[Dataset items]
:::

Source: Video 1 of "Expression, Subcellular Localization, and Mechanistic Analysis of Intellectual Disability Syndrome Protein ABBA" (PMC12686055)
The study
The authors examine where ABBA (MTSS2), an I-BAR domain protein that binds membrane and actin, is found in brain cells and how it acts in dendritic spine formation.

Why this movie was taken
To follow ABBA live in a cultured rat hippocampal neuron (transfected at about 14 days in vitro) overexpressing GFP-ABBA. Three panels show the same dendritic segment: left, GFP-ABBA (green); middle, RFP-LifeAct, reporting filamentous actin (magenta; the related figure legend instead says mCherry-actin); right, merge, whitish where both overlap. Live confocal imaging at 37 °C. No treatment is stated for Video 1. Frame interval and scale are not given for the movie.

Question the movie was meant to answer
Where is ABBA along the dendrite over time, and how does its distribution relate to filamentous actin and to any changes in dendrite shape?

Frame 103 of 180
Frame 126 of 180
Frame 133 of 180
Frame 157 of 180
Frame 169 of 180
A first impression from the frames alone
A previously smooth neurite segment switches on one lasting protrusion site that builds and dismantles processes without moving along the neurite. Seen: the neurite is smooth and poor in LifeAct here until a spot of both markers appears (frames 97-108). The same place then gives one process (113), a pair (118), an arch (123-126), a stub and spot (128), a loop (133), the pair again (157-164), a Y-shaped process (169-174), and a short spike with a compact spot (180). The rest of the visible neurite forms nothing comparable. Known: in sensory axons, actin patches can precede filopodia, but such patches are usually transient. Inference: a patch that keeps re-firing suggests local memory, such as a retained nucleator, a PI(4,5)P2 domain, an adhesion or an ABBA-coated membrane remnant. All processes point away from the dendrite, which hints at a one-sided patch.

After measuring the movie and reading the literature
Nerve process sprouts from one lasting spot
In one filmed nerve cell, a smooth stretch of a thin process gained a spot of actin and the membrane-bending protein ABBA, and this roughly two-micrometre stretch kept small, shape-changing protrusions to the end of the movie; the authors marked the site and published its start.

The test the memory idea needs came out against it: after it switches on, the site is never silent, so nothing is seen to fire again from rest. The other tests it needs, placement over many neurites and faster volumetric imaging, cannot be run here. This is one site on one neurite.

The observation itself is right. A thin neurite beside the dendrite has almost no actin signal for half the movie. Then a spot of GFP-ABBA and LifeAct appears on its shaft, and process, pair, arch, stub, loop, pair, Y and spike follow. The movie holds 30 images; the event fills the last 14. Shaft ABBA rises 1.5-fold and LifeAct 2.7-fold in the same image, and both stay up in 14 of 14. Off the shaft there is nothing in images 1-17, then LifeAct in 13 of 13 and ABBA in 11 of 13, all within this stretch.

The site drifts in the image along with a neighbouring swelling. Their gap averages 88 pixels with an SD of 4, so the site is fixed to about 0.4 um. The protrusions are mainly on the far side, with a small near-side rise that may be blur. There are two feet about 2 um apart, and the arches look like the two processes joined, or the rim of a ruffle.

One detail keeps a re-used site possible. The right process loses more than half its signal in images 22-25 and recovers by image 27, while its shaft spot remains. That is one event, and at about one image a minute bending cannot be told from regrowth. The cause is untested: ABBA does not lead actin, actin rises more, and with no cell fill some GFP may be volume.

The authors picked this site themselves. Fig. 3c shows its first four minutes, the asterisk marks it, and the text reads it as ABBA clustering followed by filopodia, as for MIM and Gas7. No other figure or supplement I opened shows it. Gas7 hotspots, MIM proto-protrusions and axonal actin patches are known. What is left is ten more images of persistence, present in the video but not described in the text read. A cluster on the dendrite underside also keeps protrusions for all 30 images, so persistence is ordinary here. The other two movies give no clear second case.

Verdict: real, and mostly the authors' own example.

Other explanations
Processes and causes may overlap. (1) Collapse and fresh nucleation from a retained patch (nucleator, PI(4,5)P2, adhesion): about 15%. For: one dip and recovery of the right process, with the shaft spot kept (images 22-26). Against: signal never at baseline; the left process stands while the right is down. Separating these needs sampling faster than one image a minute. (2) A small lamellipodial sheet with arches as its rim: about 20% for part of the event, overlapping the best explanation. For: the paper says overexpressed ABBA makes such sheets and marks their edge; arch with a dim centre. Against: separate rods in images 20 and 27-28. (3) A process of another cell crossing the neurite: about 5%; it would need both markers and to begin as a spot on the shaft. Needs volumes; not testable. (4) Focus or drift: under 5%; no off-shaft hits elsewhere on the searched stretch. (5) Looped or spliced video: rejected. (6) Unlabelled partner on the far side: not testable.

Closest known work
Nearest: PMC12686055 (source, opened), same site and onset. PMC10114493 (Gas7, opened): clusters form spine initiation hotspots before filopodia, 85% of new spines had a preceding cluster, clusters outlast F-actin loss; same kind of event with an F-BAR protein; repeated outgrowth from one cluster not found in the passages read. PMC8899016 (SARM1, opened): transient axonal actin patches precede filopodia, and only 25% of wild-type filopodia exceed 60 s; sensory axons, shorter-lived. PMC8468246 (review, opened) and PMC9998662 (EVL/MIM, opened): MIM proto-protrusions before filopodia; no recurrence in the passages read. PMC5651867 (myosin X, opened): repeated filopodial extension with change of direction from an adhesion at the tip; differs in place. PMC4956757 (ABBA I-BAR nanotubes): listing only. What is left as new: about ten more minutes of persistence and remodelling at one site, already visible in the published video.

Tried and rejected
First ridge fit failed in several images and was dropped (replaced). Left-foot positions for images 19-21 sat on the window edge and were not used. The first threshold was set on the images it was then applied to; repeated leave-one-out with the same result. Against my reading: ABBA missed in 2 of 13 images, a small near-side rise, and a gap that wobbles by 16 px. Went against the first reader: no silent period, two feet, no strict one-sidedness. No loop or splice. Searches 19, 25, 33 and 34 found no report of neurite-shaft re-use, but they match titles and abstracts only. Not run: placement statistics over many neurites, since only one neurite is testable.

:::

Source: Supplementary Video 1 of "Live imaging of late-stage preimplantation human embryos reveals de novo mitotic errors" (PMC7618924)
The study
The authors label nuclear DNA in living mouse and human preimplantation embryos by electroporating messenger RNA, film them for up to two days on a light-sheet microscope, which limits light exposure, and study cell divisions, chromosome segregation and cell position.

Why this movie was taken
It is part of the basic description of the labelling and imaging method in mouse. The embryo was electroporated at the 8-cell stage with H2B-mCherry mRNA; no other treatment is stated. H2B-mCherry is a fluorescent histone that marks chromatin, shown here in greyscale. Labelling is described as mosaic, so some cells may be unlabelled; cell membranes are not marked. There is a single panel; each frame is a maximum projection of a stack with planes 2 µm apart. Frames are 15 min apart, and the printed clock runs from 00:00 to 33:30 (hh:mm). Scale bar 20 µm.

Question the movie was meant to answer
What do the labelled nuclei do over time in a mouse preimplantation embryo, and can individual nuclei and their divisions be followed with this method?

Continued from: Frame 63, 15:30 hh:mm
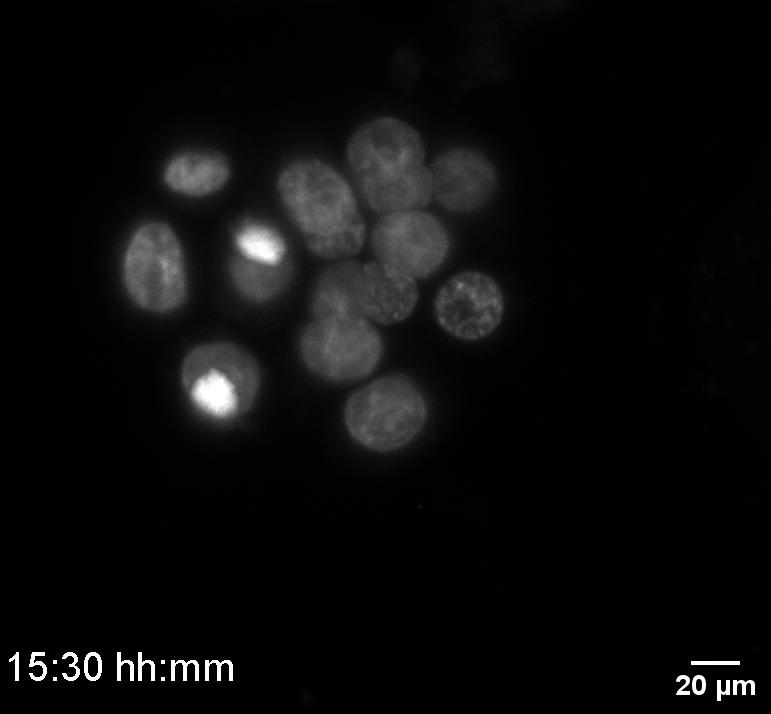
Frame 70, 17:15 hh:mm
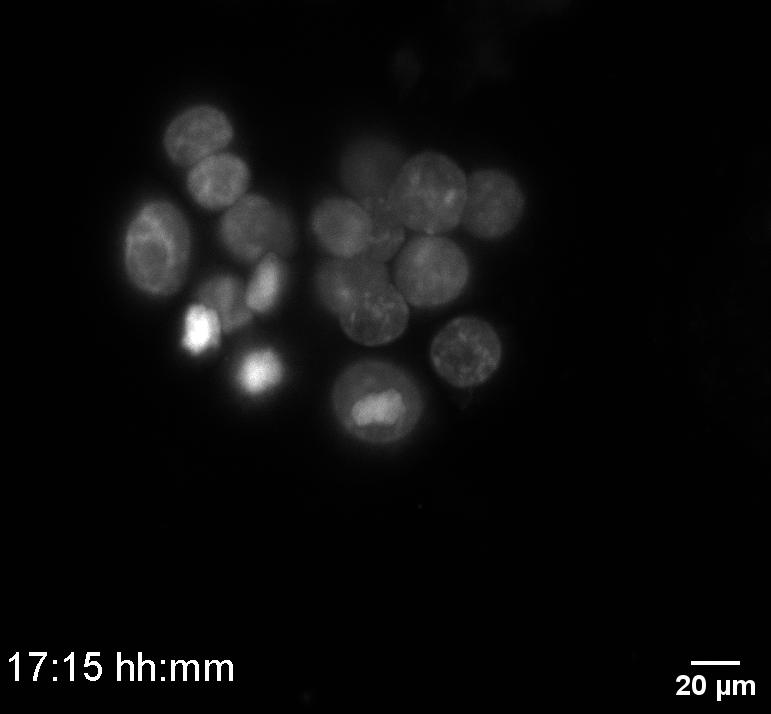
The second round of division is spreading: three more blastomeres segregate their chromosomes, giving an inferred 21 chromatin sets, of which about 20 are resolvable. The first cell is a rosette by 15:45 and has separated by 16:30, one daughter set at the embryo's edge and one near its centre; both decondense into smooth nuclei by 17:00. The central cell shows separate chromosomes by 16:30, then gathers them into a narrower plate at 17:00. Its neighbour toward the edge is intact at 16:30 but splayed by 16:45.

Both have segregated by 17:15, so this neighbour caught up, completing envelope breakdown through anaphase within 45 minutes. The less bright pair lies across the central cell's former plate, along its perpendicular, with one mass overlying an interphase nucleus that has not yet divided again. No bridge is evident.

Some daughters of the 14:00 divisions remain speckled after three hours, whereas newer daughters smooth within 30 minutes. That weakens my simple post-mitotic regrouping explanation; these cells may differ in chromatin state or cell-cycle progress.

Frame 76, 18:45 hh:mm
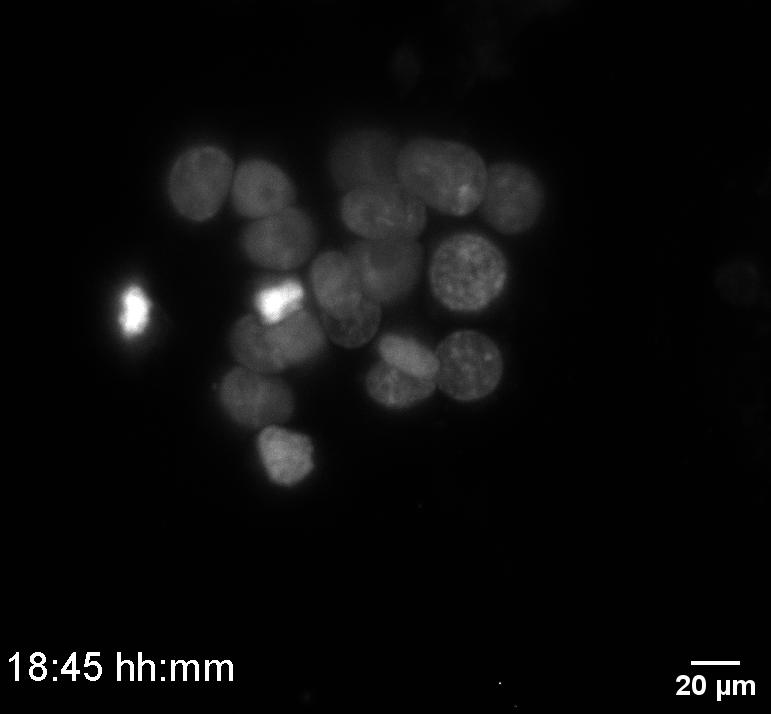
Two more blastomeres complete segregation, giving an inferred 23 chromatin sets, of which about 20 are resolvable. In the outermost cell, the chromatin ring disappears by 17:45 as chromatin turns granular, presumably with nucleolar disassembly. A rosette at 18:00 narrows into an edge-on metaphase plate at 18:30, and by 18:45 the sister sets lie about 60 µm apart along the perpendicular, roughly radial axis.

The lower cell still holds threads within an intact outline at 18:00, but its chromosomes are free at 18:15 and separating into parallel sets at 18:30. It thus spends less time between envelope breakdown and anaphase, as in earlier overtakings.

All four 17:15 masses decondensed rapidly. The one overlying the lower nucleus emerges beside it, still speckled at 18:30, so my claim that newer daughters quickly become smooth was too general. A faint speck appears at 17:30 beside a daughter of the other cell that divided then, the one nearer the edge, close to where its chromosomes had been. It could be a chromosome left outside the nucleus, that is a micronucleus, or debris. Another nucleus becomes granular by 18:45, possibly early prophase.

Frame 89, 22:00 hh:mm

:::

What to work on — Give back exactly the lines above starting at the line where "Source: Video 1" appears and ending at the line where "Frame 169 of 180" appears, both included, with no other lines.

Answer to this problem —
Source: Video 1 of "Expression, Subcellular Localization, and Mechanistic Analysis of Intellectual Disability Syndrome Protein ABBA" (PMC12686055)
The study
The authors examine where ABBA (MTSS2), an I-BAR domain protein that binds membrane and actin, is found in brain cells and how it acts in dendritic spine formation.

Why this movie was taken
To follow ABBA live in a cultured rat hippocampal neuron (transfected at about 14 days in vitro) overexpressing GFP-ABBA. Three panels show the same dendritic segment: left, GFP-ABBA (green); middle, RFP-LifeAct, reporting filamentous actin (magenta; the related figure legend instead says mCherry-actin); right, merge, whitish where both overlap. Live confocal imaging at 37 °C. No treatment is stated for Video 1. Frame interval and scale are not given for the movie.

Question the movie was meant to answer
Where is ABBA along the dendrite over time, and how does its distribution relate to filamentous actin and to any changes in dendrite shape?

Frame 103 of 180
Frame 126 of 180
Frame 133 of 180
Frame 157 of 180
Frame 169 of 180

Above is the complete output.